For now, Brazil will take the proceeds from the recent bond sale and pay off more expensive debts. Then it will focus on the sovereign wealth fund, which will invest in U.S. dollars with part of that $20 billion.
Brazil also will take some of the $20 billion and buy fixed-income assets as well.
Brazil is becoming more solid all the time and as it diversifies its income streams the country is only going to do better and make a brighter, more stable future for its citizens.
I find it interesting that Brazil feels that buying dollars at this point in time is a worthwhile investment. You only buy things because you think they will go up in value, at least as far as investments are concerned.
Even commodity guru Jim Rogers thinks that there will be a dollar rally. But he estimates that it might only last a year.

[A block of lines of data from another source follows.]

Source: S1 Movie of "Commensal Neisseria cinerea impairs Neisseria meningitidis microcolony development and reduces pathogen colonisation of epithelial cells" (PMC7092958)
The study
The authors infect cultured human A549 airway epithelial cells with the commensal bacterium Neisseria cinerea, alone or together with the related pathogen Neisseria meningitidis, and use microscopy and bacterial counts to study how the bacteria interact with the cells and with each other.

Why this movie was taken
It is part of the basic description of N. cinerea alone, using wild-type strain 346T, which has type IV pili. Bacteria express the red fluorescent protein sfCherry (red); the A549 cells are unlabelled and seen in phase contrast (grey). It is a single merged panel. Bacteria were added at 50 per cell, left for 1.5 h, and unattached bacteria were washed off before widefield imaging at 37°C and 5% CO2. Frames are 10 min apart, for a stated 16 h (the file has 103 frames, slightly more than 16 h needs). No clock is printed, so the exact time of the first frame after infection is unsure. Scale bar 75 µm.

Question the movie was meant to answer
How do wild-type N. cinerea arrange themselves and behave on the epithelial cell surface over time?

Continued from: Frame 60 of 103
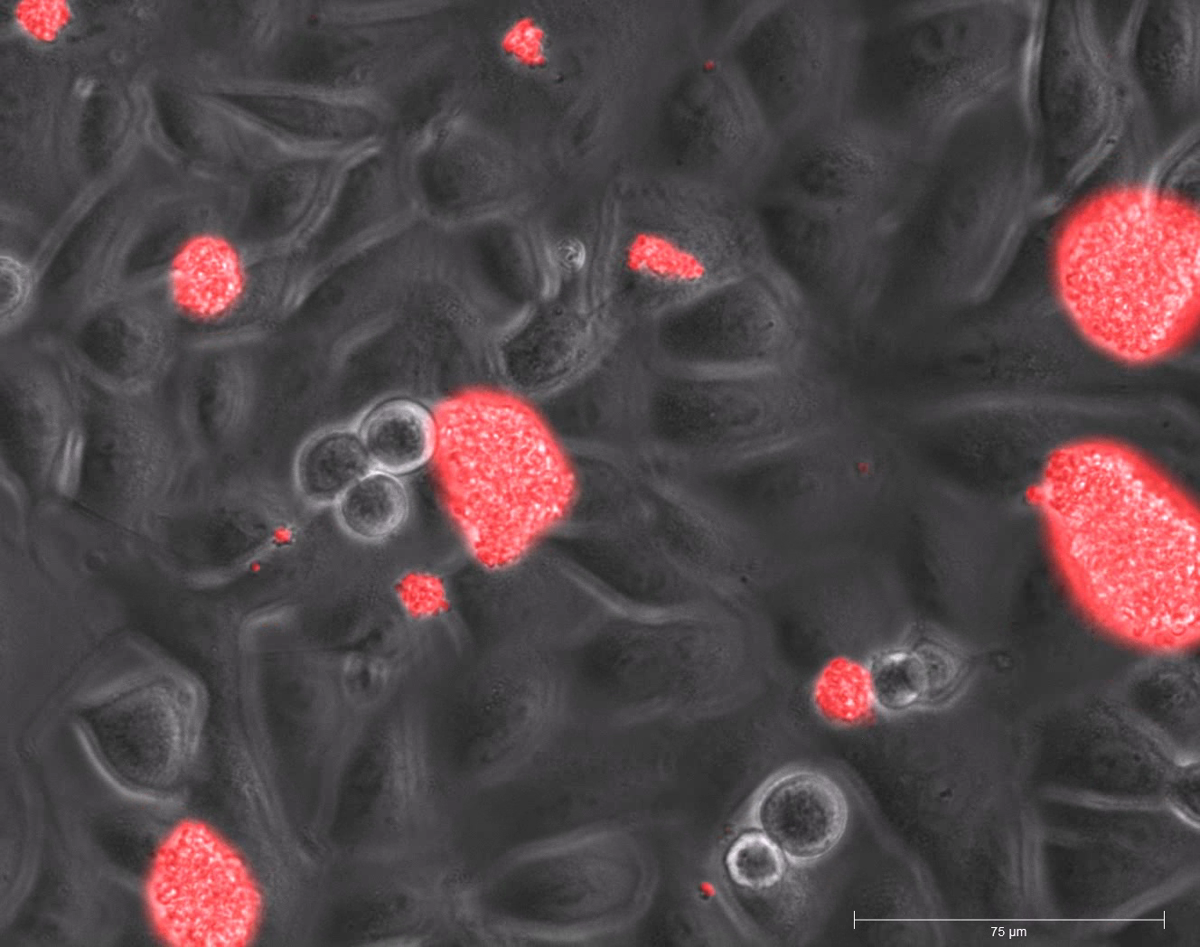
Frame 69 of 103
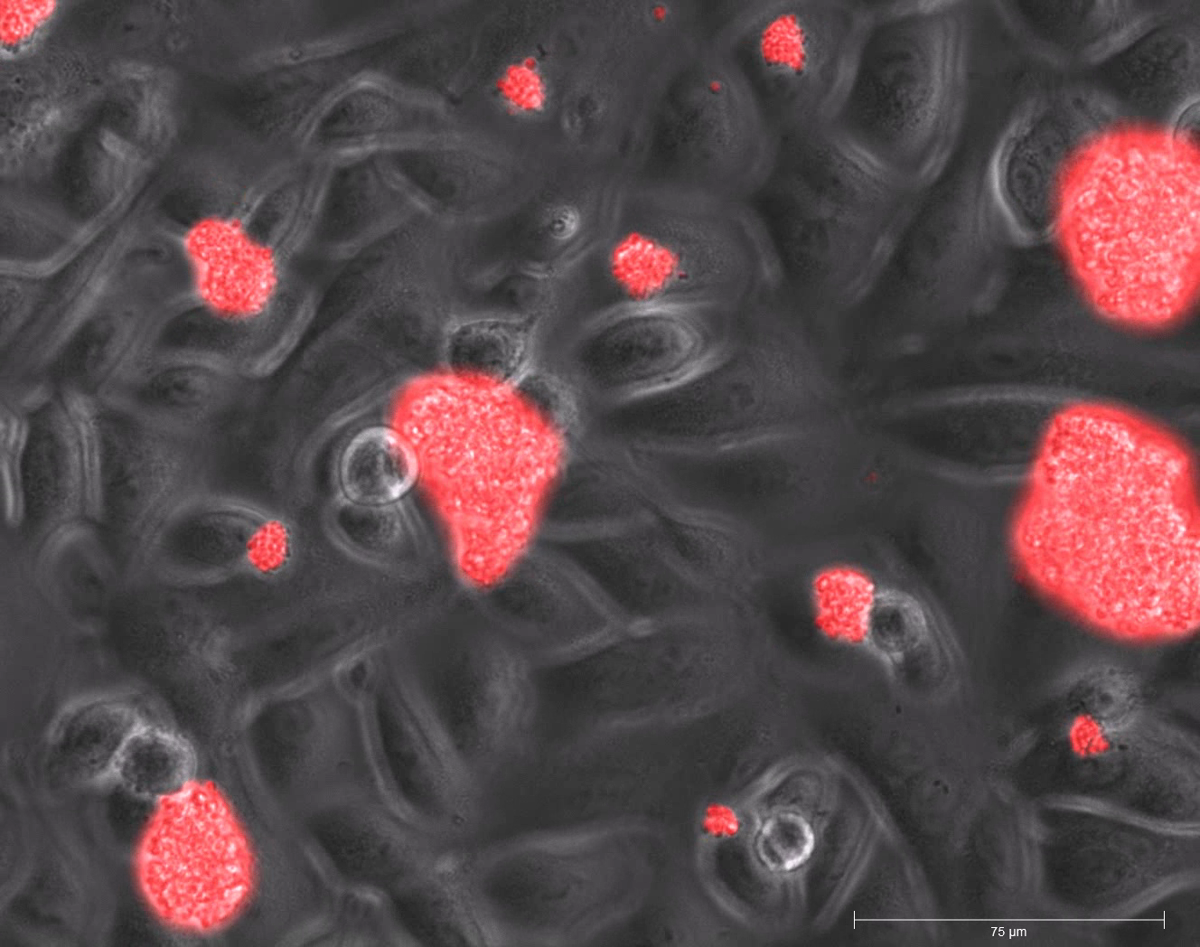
Accretion is now feeding *N. cinerea* aggregates faster than they can relax into spheres. Within ten minutes, the cluster below the founder disappears as the founder's tip extends toward it, so absorption is likely. The founder then reaches roughly 52 by 41 µm but keeps a tapered tail, perhaps because host adhesion or piliated traction resists rounding. The ovoid edge colony also bulges suddenly and broadens; fusion probably contributed, though its hidden part may have moved into view. By contrast, the 18 µm strip compacts within 30 minutes, so small aggregates can rearrange quickly.

Small groups remain transient. One appears near the colony on a still-rounded daughter cell and is gone ten minutes later. That colony had already turned from round to blocky while the group was separate, so detachment is as likely as capture.

Colonised epithelium still proliferates: two rounded cells divide, one leaving a daughter against a large colony, and daughters beside the founder flatten. The smooth cell beside the founder has now been round for over eleven hours, since the first frame. Its neighbour took about an hour from rounding to splitting, so this is not ordinary mitosis; the cell may be arrested, poorly attached or dying.

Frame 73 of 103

He's going to use that dollar rally to finally exit his dollar denominated assets, he says.
He also stated another reason why the U.S. dollar may rally for about a year, which is that America is a huge agricultural producer. If Rogers is right on agriculture, which he thinks will go up a lot, then a dollar rally would help America, relative to countries that don't have agriculture going for them.
So, in the near term, you can see that both Brazil and Jim Rogers are betting on the greenback. In the longer run, Rogers believes the commodity dollars (the Australian, New Zealand and Canadian dollars) will do better than those that aren't commodities exporters during this commodities boom.

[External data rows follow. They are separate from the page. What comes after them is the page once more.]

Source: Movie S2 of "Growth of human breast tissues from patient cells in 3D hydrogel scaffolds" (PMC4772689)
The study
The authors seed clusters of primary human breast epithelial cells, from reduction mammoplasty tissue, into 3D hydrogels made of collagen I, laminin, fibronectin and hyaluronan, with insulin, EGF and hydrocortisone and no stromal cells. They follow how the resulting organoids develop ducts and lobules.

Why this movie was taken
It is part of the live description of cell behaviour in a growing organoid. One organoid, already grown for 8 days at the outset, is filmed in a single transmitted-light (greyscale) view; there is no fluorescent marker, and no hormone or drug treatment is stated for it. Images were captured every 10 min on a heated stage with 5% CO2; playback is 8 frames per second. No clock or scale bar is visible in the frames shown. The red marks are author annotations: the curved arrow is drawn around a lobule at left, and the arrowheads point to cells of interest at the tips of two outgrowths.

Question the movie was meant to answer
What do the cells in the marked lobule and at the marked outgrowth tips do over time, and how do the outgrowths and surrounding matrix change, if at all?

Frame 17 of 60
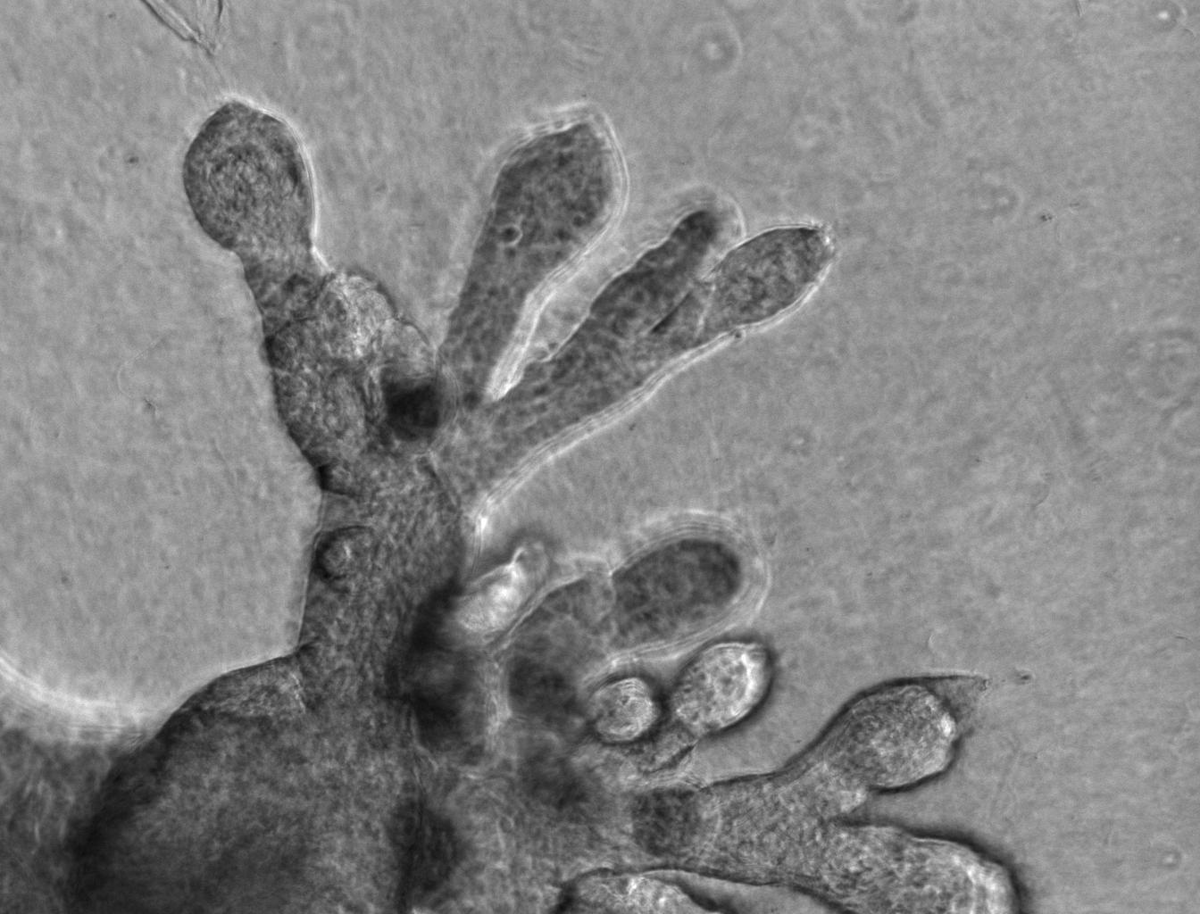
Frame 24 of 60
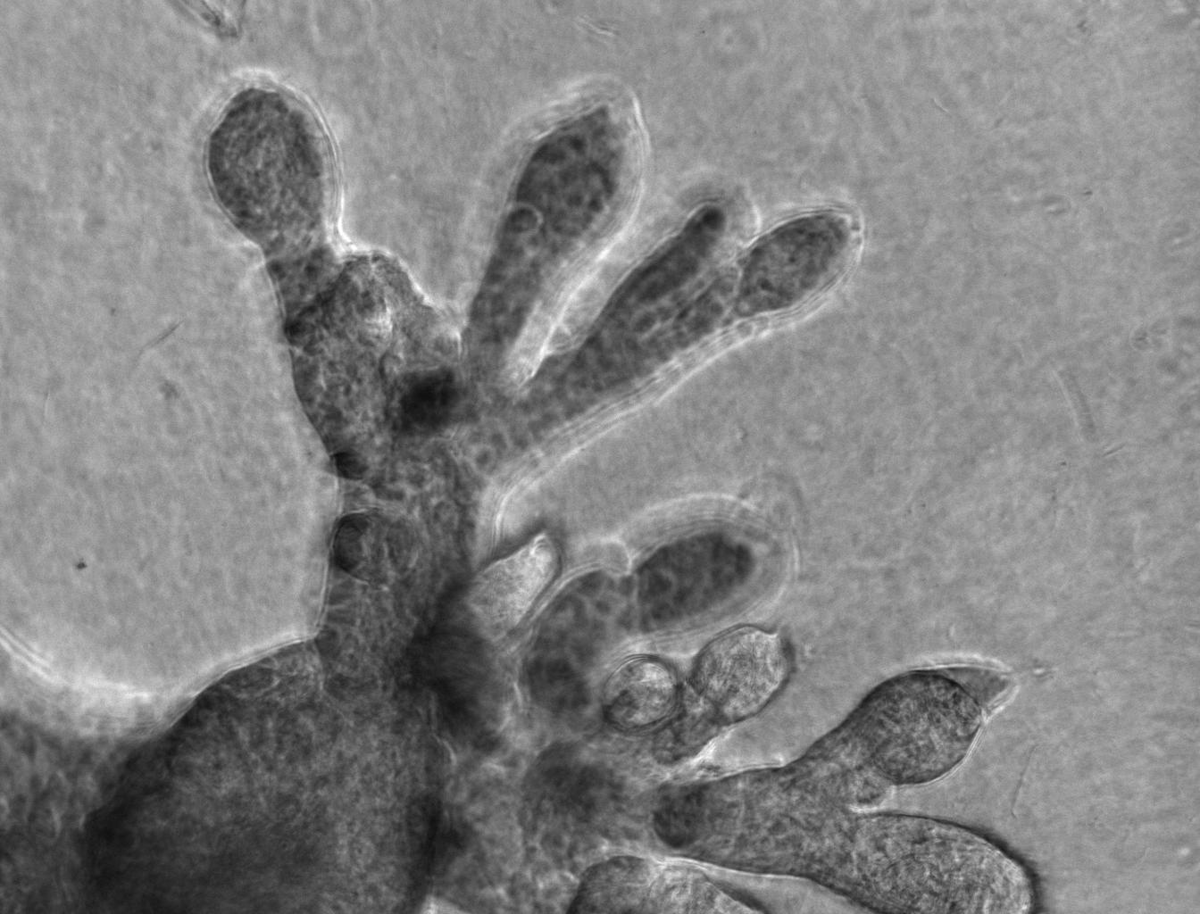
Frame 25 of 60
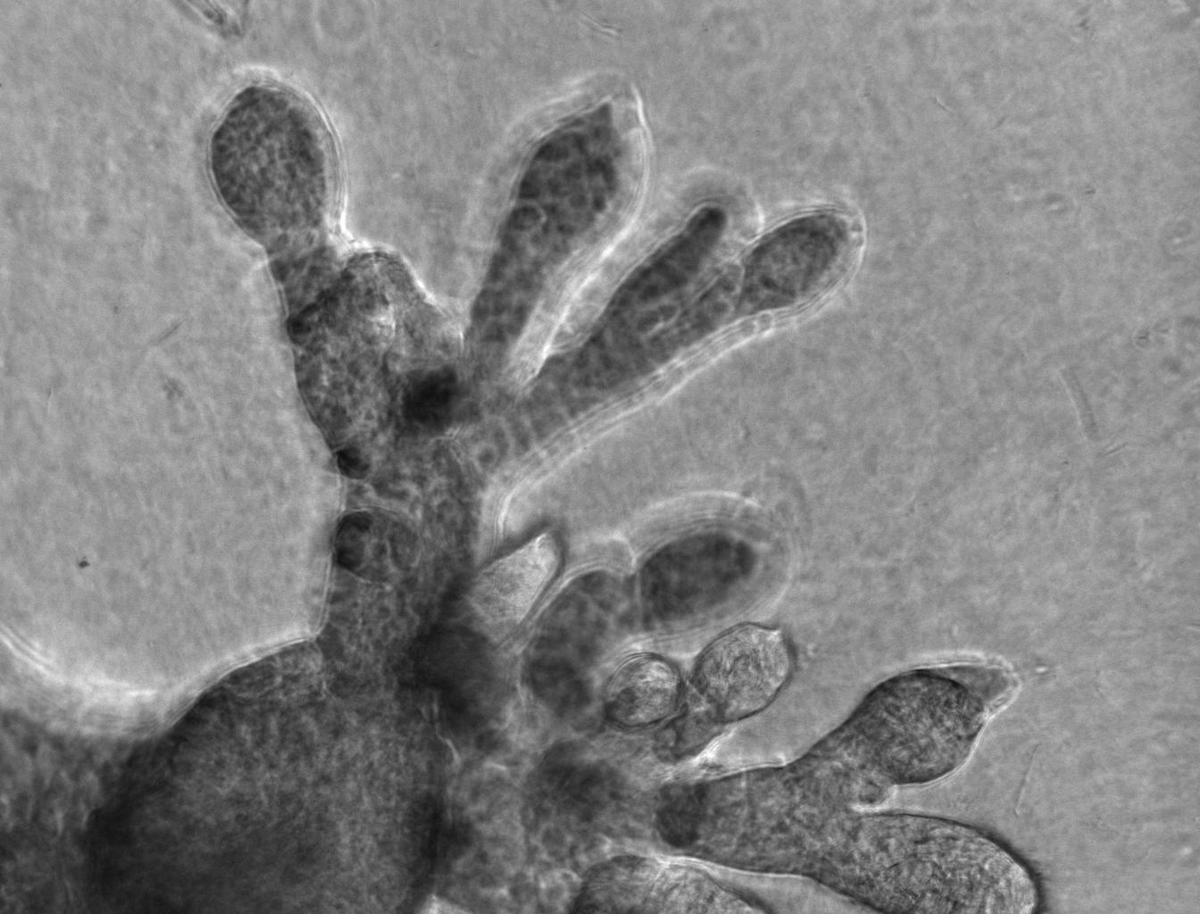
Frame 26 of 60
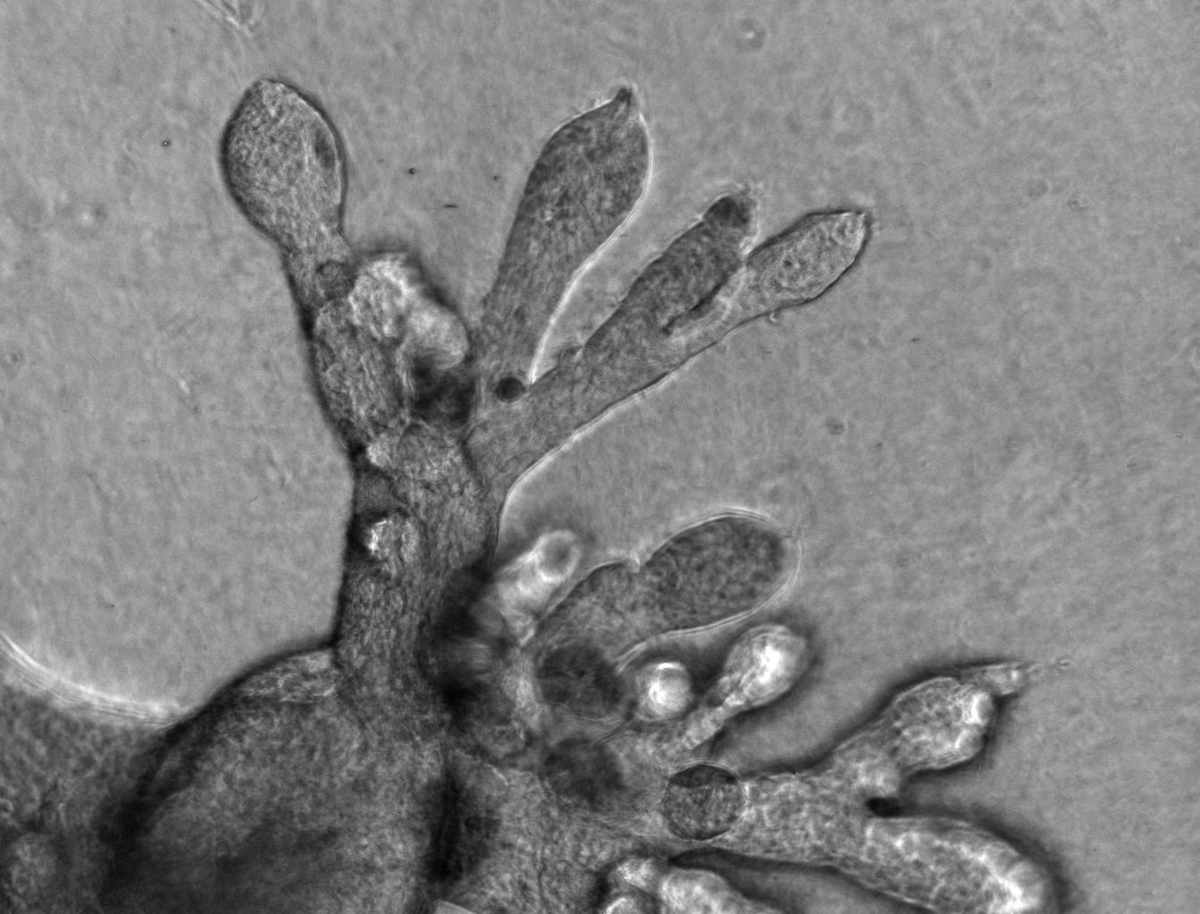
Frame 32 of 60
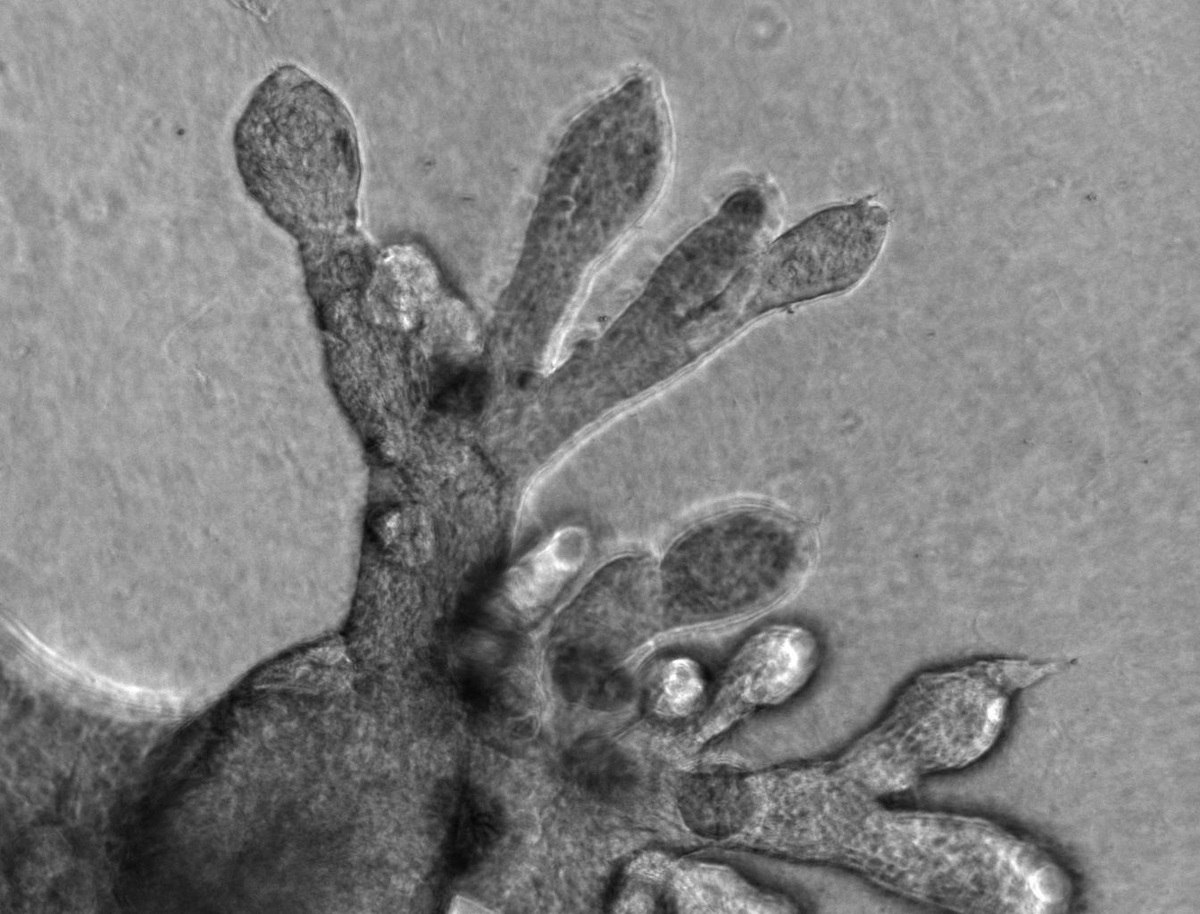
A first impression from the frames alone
Buds on one tree appear to turn in opposite senses. Seen (earlier notes): texture in the left lobule and middle outgrowth turns one way and the lower marked bud the other, while the gel does not turn. Inference: the turning sense is set in each bud, not by whole-sample tilt or one tissue-wide handedness. Opposite senses are hard to get from a rigid turn of the sample, although local focus gradients could contribute. Projection also matters: buds tilted toward and away from the viewer could share one sense about their own axes yet look opposite.

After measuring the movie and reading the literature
Two breast organoid buds churn in opposite directions
In one branching human breast organoid, for about four hours the image texture of one bud swirls counter-clockwise while that of another swirls clockwise, but a single flat view cannot show whether the two buds really turn in opposite senses about their own stalks, and mixed senses among such buds are already reported.

Whether two buds of one breast organoid turn in opposite senses about their own stalks cannot be settled here: that needs 3D tracking, and this is one greyscale plane of one organoid. What can be tested is the swirl seen on screen.

The movie is awkward. The first eight frames are frozen, the field drifts about 3 px per frame, and focus slides and is reset four times. After removing gel drift, I fitted texture flow in seven buds or outgrowths. Two keep one swirl sign through frames 17-40: the left lobule counter-clockwise by 1.2 to 1.9 degrees per frame, and the lower marked bud clockwise by 0.6 to 0.7. They are opposite in three of three segments. Gel stays within 0.07 and other tissue within about 0.4, so the left result is strong and the lower one modest. The method recovers imposed turns.

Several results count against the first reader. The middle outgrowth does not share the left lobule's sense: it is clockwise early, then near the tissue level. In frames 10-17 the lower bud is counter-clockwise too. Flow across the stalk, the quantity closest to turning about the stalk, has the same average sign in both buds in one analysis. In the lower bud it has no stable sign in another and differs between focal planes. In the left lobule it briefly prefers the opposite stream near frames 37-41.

In fact, he especially emphasized his Aussie dollar position. Since Brazil is also a "commodity currency," I believe the real will prosper right along with these others that Rogers mentions.
As Brazil's prosperity continues on exports of its high-flying commodities — like soy and sugar cane and, soon enough, crude oil — expect it to buy more dollars in the next year. Expect the euro and pound, too, to be weighed down in the next six to 12 months as dollar buying activity hits the EUR/USD and GBP/USD.
So, the U.S. dollar will do well in the upcoming months as the euro and pound have both reached extremes in their currencies that are unsustainable for now.
Even the foreign central banks want the dollar to grow against their currencies so that the pain felt by their exporters will die down. And, so far, this is exactly what we've seen over the last month or two as the euro has fallen over 650 pips (3.75 percent) against the dollar. Now that's a dollar rally!
Don't get me wrong. Over the years, the dollar will have problems. In the mean time, there's money to be made by investing in dollars over the coming months, possibly as long as a year.